Jun. 3 at 9:15 AM
$ZBIO https://investors.zenasbio.com/news-releases/news-release-details/zenas-biopharma-announces-data-registrational-phase-3-indigo
Key Phase 3 Obexelimab Updates & Uplizna Comparison
Efficacy & Remission Metrics
--Complete Remission Quantified: At Week 52, 37.1% of obexelimab patients achieved complete remission (IgG4-RD Responder Index of 0 and no active disease) vs. 19.6% for placebo (p=0.0049).
--Flare Burden Reduction: Obexelimab cut the annualized adjudicated flare rate by 52% (p=0.0008), recording only 36 flares in the treatment group vs. 72 in the placebo arm.
--Comparison to Uplizna: While cross-trial comparisons have limitations, both assets demonstrate powerful flare reduction. Obexelimab's 56% overall flare risk reduction (HR= 0.44) establishes it as a highly potent front-line competitor capable of matching the clinical efficacy bar set by Amgen.
Steroid-Sparing & Toxicity Benefits
--65% Reduction in Steroid Use: Obexelimab-treated patients required a mean cumulative glucocorticoid rescue dose of only 329.5 mg over 52 weeks, compared to 929.8 mg for the placebo group (p=0.0042).
--Mitigation of Steroid Toxicity: Worsening of steroid-induced toxicities (measured by the Glucocorticoid Toxicity Index) was significantly lower with obexelimab, with only 28.9% of patients hitting severe toxicity thresholds vs. 49.4% on placebo (p=0.0090).

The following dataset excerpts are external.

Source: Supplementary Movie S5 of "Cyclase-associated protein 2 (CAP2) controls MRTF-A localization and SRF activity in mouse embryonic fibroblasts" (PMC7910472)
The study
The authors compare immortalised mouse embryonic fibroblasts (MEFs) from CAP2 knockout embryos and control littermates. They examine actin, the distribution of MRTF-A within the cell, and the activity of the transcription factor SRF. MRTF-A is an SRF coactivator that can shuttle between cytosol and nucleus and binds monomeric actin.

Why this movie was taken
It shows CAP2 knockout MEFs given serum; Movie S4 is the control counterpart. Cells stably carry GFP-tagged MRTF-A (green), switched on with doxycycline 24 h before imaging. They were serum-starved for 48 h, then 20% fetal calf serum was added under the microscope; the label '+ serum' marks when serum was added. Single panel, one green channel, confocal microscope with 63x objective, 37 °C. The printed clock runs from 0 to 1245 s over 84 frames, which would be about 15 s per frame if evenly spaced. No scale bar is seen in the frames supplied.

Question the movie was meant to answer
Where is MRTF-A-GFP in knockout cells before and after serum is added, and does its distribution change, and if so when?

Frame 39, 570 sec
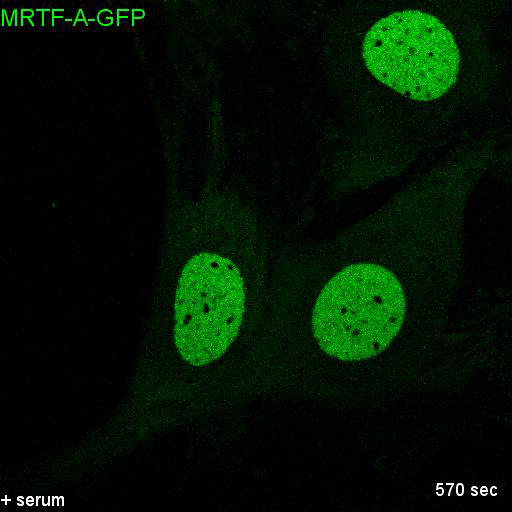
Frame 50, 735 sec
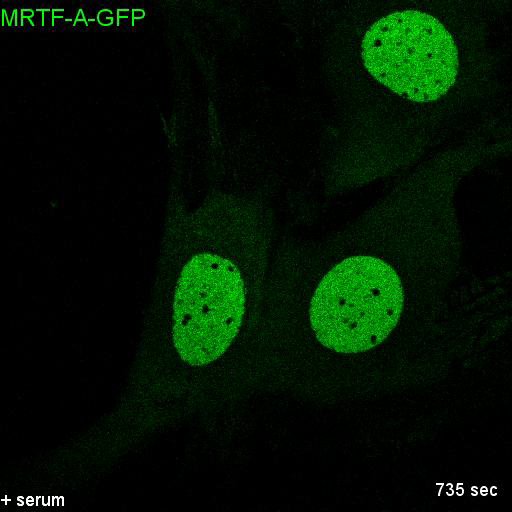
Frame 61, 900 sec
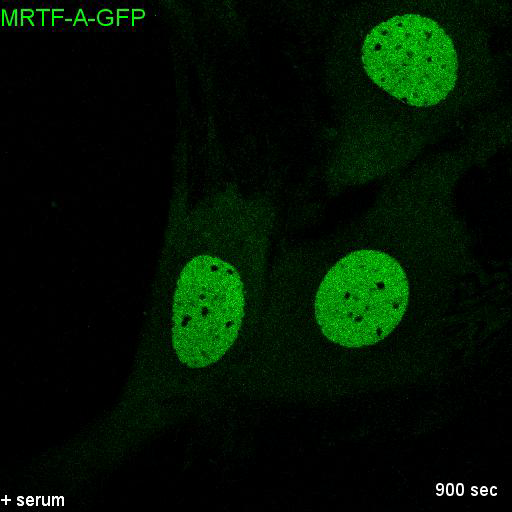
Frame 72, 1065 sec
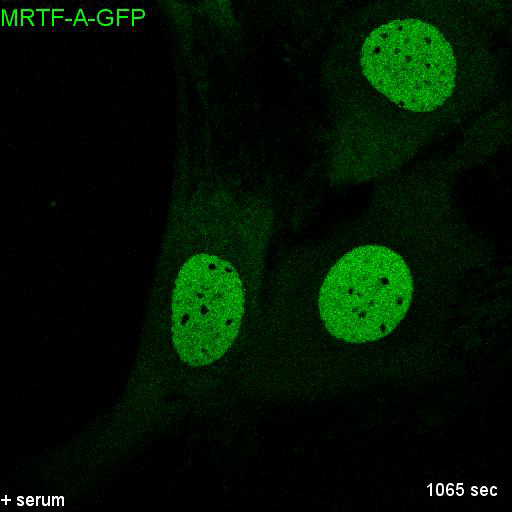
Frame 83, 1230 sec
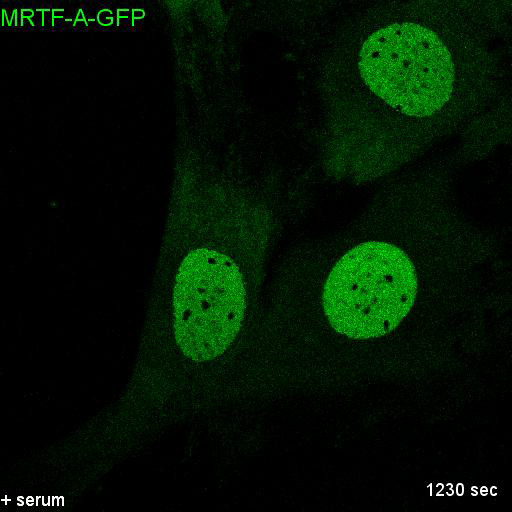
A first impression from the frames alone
The last nucleus to fill is the only one that does not lose MRTF-A, and the rank order reverses. Seen: the upper nucleus levels off first, at about 570-600 s, and declines most. The left follows from about 700 s. The right-hand nucleus is still gaining when the upper has turned, then holds level to 1245 s. The cell order (upper, left, right) is the same in every interval, so the nucleus that starts dimmest ends brightest, while cytoplasm brightens in the two losing cells. Known: serum depletes actin monomer and frees MRTF-A, and monomer recovery favours export. Inference: either all cells run the same rise-and-relax programme with different time constants, or the right-hand cell has a different late state, such as less monomer recovery or more nuclear retention. Uniform bleaching cannot give opposite trends. This divergence is not evidently caused by CAP2 loss, since some control cells also relax late.

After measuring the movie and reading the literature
Neighbouring cells diverge after serum loads their nuclei
After serum drives the gene regulator MRTF-A into the nuclei of three neighbouring mouse cells, two of the three nuclei lose 18-28% of their signal within minutes, while the slowest-filling one stays almost level and ends up the brightest.

What cannot be tested comes first: there is one optical section, one GFP channel, three knockout cells and no actin reporter or export inhibitor. The cause is therefore inferred.

Serum lowers the monomeric actin that keeps MRTF-A in the cytoplasm, and the factor enters the nucleus (established). This movie runs well past the six minutes the authors analysed, and the late part is informative. All three nuclei fill, then part. The upper peaks near 570 s and loses 28%; the left peaks near 675 s and loses 18%; the right stays within 1.3% of its peak and overtakes the upper at 915 s. So 2 of 3 decline and 1 of 3 does not, within this recording; right dips slightly in the last three minutes. The order is not fully reversed: it ends right, upper, left.

Is this movement out of the nucleus? In the upper cell, probably. Its cytoplasm brightens on all four sides, and its territory total changes by only 3% while the nucleus loses about a quarter. In the left cell the evidence is weaker, because only one side brightens. Nuclear areas do not shrink and field brightness is steady, which argues against bleaching. The texture of the upper nucleus drifts, so focus or tilt may contribute.

Is the right cell different, or just slow? I first concluded different; a freer test weakened that. A stretched copy of the upper curve fits left well. For right, fitting the early part predicts too much loss (127, near-best range 121-138, against 142), but a 1.86-fold stretch of the whole trace comes close, with a poorer fit. Left and right fill at similar rates yet part, which favours separate timing, but that is one pair of cells.

The control movie also diverges: 2 of 4 measured nuclei fall (about 10% and 5%) and 2 of 4 still rise. CAP2 loss is thus not needed for divergence. The control also counts against simple rules: the earliest nucleus to reach 90% peaks late, the stretch test misses 3 of 4, and N/C falls even in one brightening nucleus.

The paper plots latency and fixed-time categories only; Figs 2-4 and S4 contain no such trace. The nearest study opened, in stretched myoblasts, already shows cells that gain or expel MRTF-A and transient accumulation. What remains new is a finely timed serum example in seven nuclei. It is real and unreported by the authors, but modest, and its mechanism is open.

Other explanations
1. Same programme, slower in right (30%, counted above). For: right fills slowest and begins to fall after about 1065 s; a 1.86-fold stretch comes near its end value. Against: higher residual, and the early part of the trace prefers about 1.5-fold. In S4 the same stretch fitted to 700 s misses 3 of 4 nuclei clearly (dim-left 28 predicted, 35 seen; the two bright ones 141 and 120 predicted, 201 and 157 seen) and is close for 1 of 4 (dim-right 37, 40). So the stretch rule is not general, which also means left's good fit is one case.
2. Focus, tilt or thickness change (20%). For: upper nuclear texture drifts (correlation with 570 s falls to 0.71; left 0.85; right 0.91); focus jumps at serum; left's one-sided and right's mixed cytoplasmic changes. Against: nuclear areas do not shrink, 80th-percentile intensity falls 27% (upper) and 16% (left), and the upper territory total is nearly conserved.
3. Bleaching or degradation (5%). Against: field and territory totals are steady.
4. Expression level alone (5%). Pre-serum cytoplasm is 54, 40, 43; left and right are similar but diverge. In S4 dim nuclei fall and bright ones rise, opposite to the bright upper cell here.

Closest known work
PMC6438519 (opened), nearest: single-cell MRTF-A-GFP in myoblasts; some cells accumulate while others expel it, and stretch causes transient nuclear accumulation that tracks F/G-actin. Same: divergent cells, rise then fall. Differs: stretch, not serum; images every 5-10 min.
PMC4963197 (opened): localisation is set mainly by Crm1 export helped by G-actin; after serum MRTF-A phosphorylation lasts 6-8 h in NIH3T3, mirroring nuclear retention. Differs: population data; here a partial loss starts within about 10 min, with nuclei still dominant (N/C about 4 or more).
PMC8831594 (opened): no comparable traces in the passages read.
Left as new: 15-s traces showing neighbouring cells parting during the first 20 min of serum (3 KO nuclei, 4 control nuclei). Searches were limited to open papers.

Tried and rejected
Fixed-window segmentation gave a false late cytoplasmic rise for right. 'Full rank reversal' rejected. My first claim that time-stretching fails for right (shift fixed) is withdrawn as too strong after a check. The rule 'faster filling, earlier and larger loss' fits 3 of 3 here but not cleanly in S4: dim-left reaches 90% first (375 s) yet peaks late (930 s) and loses least of the fallers; the rule is also partly circular. 'Only one cell keeps MRTF-A' depends on the measure: by nuclear mean 4 of 7 nuclei lose 5% or more, but N/C falls in 6 of 7, right by 6% and the S4 bottom cell from 4.95 to 3.88 while its nucleus brightens. S4 bottom nucleus and ring rise together (r 0.99), suggesting a thickness or focus change. S4 top has 7% of pixels near saturation, so its rise is underestimated. S4 ring values may include neighbours. Pre-serum brightness fails as a predictor. The background spot was too noisy as a bleaching reference.

--Comparison to Uplizna: This quantified, hard-data reduction in steroid toxicity provides Zenas with a major marketing angle. Furthermore, unlike intravenously infused Uplizna, subcutaneous obexelimab does not require routine steroid premedication (prophylaxis) prior to dosing, further lowering a patient's chronic steroid exposure.
Safety & Mechanism Differentiators
--Favorable Infection Profile: The incidence of infections was actually lower in the obexelimab group (53.6%) than in the placebo group (62.9%). Grade 3 adverse events were also lower on active drug (11.3% vs. 23.7%).
--B-Cell Kinetics Confirmed: Pharmacodynamic data proved the "non-depleting" mechanism; after a minor initial dip, mean B-cell levels stabilized and consistently remained above the Lower Limit of Normal (LLN).
--Comparison to Uplizna: This is obexelimab’s primary competitive moat. As a traditional B-cell depleter, Uplizna profoundly wipes out the B-cell population, carrying long-term risks of hypogammaglobulinemia and elevated chronic infection rates over time. Obexelimab's data proves it downregulates pathogenic B cells without destroying them, maintaining an intact baseline immune system and delivering a cleaner long-term safety profile.